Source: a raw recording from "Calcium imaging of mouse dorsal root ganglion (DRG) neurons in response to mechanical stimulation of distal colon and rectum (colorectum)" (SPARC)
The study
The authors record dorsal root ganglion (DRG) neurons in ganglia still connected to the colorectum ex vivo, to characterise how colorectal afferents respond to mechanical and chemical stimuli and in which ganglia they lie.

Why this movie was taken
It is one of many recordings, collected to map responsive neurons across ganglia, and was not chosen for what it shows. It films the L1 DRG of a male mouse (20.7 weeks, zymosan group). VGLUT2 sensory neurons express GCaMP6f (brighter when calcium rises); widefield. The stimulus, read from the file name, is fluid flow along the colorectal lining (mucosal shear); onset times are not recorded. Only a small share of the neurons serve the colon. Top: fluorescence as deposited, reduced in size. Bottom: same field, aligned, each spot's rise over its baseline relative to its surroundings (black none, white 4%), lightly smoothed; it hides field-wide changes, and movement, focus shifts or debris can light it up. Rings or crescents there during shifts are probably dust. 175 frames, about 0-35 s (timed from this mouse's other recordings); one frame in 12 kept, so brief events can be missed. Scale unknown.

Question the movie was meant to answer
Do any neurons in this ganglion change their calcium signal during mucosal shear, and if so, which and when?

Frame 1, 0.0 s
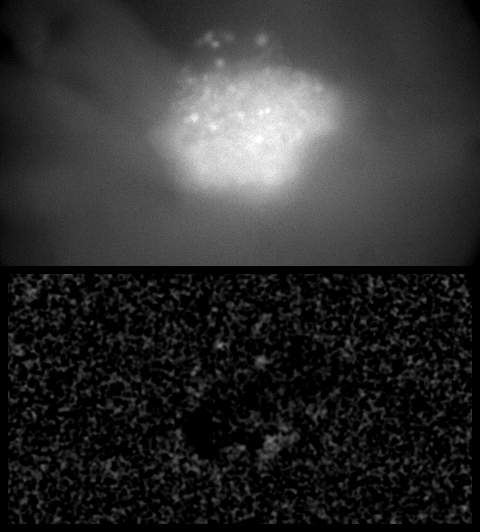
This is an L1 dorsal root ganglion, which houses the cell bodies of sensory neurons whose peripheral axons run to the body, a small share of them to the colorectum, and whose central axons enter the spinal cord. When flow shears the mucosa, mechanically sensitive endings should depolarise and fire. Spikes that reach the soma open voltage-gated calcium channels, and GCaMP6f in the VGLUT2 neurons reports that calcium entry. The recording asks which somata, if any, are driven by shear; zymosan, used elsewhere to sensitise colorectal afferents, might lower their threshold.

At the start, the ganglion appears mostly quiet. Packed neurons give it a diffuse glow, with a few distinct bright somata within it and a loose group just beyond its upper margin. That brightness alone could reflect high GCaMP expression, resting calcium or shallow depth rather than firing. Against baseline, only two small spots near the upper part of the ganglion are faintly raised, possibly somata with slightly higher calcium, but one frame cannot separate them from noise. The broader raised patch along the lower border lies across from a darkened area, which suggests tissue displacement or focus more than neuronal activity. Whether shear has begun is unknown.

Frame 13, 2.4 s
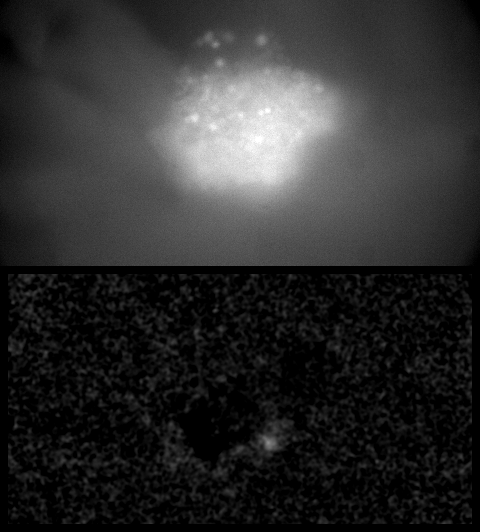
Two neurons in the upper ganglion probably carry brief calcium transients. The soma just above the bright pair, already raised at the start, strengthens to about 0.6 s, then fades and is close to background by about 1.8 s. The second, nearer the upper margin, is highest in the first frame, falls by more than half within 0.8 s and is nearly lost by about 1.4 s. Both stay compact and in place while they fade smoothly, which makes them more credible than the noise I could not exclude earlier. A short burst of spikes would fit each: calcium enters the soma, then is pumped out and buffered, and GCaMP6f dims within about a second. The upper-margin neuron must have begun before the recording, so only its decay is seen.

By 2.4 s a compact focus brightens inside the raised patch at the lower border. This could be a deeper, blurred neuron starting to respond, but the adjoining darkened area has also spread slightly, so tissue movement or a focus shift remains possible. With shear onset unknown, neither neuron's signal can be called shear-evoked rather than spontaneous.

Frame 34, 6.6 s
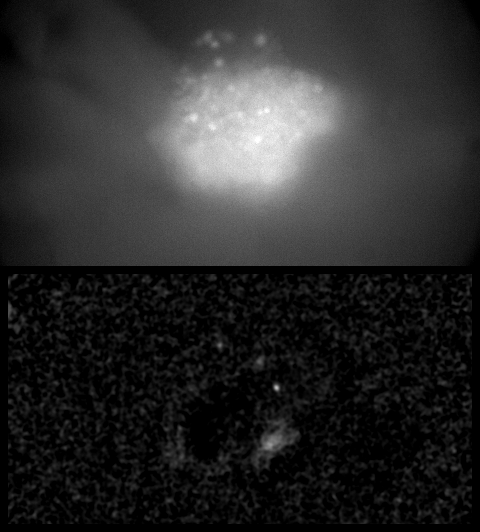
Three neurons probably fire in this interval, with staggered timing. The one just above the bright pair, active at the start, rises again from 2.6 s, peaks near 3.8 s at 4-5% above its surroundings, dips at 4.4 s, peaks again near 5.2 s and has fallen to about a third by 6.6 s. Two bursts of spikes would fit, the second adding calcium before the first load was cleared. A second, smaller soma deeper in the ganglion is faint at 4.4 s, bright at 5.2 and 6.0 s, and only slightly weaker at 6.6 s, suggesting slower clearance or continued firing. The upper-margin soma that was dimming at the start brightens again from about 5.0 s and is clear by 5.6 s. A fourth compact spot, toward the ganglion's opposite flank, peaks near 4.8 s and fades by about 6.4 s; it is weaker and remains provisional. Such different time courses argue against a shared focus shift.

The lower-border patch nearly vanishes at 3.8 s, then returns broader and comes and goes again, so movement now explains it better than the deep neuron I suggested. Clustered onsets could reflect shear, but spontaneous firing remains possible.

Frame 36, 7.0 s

========

Task instructions ->
Check each line of the listing for "spontaneous". Show those that have it.

Answer section ->
By 2.4 s a compact focus brightens inside the raised patch at the lower border. This could be a deeper, blurred neuron starting to respond, but the adjoining darkened area has also spread slightly, so tissue movement or a focus shift remains possible. With shear onset unknown, neither neuron's signal can be called shear-evoked rather than spontaneous.
The lower-border patch nearly vanishes at 3.8 s, then returns broader and comes and goes again, so movement now explains it better than the deep neuron I suggested. Clustered onsets could reflect shear, but spontaneous firing remains possible.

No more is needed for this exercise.